DATASET ENTRIES |
+++++

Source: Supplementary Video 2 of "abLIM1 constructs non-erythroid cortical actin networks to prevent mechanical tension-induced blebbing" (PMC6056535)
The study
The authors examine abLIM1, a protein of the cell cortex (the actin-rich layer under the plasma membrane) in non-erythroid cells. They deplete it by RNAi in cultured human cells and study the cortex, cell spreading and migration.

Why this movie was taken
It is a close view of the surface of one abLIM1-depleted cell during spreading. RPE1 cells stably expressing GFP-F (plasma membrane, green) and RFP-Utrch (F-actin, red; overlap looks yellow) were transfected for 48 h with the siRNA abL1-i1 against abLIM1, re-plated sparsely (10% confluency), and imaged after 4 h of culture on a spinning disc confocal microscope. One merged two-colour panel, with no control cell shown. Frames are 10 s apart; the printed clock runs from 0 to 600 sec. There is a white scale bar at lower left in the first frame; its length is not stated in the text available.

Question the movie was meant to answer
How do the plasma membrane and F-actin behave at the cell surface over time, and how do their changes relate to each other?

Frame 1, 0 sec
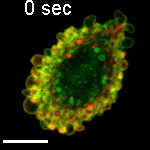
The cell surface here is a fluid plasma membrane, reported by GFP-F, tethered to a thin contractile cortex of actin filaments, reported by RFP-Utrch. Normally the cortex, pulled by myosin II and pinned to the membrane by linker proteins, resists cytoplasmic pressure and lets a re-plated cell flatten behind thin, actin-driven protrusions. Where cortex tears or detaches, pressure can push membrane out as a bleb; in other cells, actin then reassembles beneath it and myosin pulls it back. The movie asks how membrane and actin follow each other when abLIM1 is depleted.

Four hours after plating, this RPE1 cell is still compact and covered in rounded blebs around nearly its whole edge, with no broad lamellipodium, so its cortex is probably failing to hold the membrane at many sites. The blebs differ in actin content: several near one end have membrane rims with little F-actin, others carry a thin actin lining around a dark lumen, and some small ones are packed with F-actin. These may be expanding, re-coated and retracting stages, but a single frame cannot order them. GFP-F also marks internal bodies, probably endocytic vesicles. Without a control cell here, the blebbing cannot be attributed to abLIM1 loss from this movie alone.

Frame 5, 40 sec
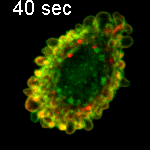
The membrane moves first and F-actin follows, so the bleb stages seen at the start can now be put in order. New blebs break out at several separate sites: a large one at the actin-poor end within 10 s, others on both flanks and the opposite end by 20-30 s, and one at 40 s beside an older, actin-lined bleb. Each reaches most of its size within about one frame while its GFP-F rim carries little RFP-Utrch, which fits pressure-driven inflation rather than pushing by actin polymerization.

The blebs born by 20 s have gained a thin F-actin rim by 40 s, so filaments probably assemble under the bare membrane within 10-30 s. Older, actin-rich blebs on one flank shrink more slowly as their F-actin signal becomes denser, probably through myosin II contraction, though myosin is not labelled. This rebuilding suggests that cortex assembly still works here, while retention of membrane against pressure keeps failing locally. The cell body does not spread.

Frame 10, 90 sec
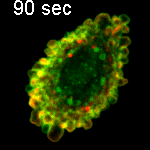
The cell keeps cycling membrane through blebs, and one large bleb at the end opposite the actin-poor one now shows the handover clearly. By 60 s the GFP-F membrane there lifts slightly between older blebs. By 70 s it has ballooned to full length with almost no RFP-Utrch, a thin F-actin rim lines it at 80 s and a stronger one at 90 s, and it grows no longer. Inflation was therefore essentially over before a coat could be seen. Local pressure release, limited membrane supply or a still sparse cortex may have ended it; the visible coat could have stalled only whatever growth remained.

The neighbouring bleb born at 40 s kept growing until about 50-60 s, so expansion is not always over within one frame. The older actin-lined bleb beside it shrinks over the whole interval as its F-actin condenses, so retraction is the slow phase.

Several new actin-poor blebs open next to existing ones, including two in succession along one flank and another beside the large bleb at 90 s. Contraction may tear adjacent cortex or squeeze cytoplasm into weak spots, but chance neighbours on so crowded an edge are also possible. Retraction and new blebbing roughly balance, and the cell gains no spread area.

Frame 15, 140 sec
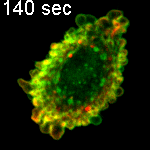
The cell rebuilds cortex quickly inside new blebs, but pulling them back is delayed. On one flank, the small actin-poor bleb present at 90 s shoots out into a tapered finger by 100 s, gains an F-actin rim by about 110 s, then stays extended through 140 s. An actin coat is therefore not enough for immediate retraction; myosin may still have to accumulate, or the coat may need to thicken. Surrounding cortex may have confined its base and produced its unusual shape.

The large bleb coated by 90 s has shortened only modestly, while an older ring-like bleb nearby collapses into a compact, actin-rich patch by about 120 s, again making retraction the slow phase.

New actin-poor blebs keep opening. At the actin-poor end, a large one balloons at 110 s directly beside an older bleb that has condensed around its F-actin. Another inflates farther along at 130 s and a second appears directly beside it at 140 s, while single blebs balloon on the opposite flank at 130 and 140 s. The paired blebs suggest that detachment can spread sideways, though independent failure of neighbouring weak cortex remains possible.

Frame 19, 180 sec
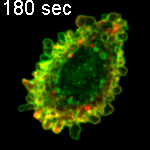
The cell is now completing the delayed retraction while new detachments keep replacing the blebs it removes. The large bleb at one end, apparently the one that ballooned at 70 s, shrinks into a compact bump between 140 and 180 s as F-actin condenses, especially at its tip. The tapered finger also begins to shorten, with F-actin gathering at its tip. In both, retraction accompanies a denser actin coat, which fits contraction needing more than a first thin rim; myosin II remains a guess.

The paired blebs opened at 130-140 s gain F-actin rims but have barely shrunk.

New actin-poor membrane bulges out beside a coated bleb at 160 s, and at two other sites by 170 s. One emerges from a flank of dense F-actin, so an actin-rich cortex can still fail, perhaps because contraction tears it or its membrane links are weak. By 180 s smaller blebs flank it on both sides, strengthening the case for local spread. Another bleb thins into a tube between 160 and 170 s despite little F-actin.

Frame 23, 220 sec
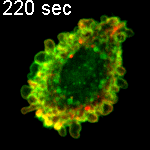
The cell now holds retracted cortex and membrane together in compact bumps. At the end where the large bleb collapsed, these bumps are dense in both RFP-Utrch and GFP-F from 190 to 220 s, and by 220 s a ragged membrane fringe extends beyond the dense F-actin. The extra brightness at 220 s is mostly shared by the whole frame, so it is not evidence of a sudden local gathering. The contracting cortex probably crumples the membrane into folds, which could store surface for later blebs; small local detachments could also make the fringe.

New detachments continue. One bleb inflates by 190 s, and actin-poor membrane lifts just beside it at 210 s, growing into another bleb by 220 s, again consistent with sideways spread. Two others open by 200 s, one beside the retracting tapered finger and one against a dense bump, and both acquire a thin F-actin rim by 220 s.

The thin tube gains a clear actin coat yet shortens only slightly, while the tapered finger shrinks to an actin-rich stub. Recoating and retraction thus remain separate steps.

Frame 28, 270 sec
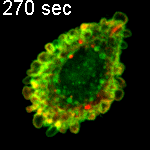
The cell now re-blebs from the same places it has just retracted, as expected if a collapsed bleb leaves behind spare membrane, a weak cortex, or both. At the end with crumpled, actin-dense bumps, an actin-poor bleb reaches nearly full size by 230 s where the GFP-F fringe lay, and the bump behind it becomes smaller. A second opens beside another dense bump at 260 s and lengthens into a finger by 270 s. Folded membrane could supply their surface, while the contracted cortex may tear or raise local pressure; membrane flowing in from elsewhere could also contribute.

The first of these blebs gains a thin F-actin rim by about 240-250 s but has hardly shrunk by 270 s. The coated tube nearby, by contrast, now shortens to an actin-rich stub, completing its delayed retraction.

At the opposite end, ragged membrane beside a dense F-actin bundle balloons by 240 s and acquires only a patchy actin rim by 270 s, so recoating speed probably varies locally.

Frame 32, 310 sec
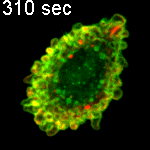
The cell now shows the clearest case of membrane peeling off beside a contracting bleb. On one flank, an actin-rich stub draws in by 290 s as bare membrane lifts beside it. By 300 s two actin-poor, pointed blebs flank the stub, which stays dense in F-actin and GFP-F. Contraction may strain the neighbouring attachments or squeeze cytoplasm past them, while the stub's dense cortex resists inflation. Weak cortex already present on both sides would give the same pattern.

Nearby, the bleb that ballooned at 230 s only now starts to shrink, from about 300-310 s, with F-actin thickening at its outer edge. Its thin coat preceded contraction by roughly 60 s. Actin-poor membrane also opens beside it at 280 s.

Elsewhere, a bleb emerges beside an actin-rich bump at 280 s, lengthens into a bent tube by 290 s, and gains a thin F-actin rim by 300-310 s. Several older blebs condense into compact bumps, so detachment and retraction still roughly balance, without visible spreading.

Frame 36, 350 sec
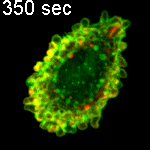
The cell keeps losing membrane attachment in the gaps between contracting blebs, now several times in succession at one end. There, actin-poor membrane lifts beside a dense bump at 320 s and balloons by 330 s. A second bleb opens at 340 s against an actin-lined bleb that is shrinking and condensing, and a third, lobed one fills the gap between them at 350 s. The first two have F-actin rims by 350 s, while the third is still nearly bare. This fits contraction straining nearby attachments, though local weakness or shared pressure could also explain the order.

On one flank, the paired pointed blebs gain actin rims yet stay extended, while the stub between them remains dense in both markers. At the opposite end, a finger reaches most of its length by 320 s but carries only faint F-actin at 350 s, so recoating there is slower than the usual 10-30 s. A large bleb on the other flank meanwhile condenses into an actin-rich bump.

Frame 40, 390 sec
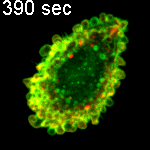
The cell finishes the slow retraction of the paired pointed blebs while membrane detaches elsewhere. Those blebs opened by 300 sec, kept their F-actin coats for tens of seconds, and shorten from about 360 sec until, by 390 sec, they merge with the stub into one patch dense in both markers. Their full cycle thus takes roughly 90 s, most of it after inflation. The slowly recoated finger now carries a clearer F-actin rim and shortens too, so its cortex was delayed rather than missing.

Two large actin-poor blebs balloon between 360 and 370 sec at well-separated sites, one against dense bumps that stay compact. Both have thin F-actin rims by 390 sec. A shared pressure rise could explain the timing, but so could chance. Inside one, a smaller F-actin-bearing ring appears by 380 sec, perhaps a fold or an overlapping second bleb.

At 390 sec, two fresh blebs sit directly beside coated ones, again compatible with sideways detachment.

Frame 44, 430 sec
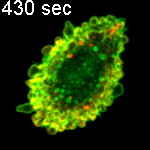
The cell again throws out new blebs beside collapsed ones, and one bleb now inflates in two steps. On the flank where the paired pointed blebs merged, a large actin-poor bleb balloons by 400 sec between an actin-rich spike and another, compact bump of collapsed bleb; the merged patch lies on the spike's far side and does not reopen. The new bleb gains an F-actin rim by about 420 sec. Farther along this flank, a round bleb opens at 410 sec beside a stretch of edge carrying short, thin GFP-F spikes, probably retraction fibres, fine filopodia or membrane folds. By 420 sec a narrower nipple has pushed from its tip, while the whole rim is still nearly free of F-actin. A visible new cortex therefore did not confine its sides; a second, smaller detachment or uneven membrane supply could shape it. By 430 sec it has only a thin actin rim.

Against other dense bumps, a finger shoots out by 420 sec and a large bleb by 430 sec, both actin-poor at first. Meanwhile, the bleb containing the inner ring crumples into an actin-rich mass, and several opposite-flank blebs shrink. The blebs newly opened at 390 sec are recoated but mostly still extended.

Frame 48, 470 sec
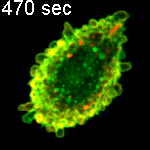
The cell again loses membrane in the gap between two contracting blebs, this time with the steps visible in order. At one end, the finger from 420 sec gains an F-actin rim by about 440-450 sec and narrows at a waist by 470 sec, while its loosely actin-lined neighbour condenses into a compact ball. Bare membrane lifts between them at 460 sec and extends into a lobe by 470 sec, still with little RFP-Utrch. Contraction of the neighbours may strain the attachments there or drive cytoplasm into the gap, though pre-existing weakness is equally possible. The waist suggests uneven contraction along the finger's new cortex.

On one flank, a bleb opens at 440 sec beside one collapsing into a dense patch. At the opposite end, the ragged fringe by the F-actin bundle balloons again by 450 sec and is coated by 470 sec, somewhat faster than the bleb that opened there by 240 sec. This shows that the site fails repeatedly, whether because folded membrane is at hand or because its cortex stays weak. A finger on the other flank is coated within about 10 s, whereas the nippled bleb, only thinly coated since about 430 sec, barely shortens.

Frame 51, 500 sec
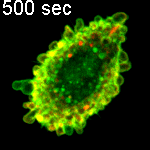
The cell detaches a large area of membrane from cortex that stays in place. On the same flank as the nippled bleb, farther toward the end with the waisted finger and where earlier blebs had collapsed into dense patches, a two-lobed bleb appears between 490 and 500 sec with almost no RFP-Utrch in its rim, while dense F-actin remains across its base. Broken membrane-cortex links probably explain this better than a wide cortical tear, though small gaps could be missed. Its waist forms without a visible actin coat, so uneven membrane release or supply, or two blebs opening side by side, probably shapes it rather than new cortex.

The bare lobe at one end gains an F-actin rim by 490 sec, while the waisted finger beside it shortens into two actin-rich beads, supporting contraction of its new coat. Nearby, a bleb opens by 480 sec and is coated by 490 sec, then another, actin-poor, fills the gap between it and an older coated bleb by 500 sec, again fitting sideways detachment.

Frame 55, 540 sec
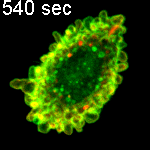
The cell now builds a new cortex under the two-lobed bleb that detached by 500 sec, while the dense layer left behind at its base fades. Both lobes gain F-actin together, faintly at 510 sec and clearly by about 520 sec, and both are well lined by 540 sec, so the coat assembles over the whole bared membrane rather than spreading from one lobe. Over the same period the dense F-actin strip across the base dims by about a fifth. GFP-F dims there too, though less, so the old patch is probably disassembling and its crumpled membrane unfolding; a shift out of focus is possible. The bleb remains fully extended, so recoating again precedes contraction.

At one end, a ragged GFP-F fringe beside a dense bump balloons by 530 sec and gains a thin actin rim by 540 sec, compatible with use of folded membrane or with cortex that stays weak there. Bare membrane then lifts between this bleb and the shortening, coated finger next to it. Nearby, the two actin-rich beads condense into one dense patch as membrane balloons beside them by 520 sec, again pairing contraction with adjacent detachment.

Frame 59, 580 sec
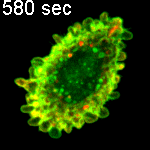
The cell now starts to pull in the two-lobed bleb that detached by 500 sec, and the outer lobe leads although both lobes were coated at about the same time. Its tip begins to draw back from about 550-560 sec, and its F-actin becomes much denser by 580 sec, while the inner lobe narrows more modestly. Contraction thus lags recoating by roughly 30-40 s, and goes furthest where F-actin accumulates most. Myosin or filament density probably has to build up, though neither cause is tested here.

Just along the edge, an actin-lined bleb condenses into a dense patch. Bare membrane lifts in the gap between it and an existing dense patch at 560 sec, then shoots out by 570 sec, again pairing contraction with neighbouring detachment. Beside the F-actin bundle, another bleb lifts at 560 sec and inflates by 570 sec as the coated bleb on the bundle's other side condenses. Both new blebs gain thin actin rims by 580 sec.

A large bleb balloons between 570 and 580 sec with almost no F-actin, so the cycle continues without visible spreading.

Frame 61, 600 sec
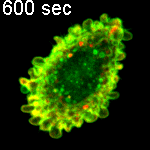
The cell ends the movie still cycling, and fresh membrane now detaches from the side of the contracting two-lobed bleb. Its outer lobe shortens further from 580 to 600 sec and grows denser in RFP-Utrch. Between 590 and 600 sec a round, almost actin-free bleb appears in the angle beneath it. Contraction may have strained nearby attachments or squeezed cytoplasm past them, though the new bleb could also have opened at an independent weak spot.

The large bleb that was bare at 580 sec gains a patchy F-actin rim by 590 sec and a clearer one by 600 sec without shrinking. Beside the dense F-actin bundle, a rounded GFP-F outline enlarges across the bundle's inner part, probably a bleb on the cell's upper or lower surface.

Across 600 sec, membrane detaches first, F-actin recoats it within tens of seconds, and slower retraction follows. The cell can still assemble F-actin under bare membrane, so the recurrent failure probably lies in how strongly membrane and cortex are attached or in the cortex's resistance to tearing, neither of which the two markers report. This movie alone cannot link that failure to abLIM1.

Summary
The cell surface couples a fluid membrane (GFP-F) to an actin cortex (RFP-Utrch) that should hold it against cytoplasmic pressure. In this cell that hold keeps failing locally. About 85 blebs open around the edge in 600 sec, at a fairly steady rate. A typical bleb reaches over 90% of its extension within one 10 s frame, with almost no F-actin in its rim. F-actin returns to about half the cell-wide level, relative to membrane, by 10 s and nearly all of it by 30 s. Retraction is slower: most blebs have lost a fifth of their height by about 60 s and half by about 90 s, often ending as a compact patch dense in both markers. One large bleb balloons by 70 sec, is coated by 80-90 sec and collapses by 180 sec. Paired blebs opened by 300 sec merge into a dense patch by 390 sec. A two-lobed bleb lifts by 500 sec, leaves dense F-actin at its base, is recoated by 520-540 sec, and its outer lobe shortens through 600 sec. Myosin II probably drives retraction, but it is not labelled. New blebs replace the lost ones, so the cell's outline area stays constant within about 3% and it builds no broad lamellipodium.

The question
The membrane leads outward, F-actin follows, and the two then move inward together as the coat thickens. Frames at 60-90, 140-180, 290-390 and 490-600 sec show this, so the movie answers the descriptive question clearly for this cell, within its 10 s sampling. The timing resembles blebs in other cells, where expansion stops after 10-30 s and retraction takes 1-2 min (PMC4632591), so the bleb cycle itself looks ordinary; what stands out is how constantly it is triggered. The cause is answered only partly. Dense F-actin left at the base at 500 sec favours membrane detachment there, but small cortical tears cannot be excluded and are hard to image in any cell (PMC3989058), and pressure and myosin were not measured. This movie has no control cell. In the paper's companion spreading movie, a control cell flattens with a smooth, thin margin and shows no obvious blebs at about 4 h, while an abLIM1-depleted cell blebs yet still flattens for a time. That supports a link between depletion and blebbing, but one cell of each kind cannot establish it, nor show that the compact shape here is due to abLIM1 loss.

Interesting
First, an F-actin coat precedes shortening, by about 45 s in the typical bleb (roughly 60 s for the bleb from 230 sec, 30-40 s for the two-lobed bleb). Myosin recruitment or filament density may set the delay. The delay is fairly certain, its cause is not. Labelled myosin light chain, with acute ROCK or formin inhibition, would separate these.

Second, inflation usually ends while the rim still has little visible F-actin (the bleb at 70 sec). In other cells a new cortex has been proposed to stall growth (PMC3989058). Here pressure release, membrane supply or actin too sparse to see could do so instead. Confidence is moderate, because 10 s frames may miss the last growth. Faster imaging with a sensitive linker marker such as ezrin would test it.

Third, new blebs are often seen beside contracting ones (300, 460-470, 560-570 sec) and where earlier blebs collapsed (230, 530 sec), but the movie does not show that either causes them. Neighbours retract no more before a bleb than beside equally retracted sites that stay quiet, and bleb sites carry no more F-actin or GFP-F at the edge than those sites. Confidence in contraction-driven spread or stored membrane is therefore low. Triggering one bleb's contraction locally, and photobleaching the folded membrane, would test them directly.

+++++

In the material above, find every line that has the string "compatible" and pull those lines out.

SOLUTION TO THE PROBLEM |
At 390 sec, two fresh blebs sit directly beside coated ones, again compatible with sideways detachment.
At one end, a ragged GFP-F fringe beside a dense bump balloons by 530 sec and gains a thin actin rim by 540 sec, compatible with use of folded membrane or with cortex that stays weak there. Bare membrane then lifts between this bleb and the shortening, coated finger next to it. Nearby, the two actin-rich beads condense into one dense patch as membrane balloons beside them by 520 sec, again pairing contraction with adjacent detachment.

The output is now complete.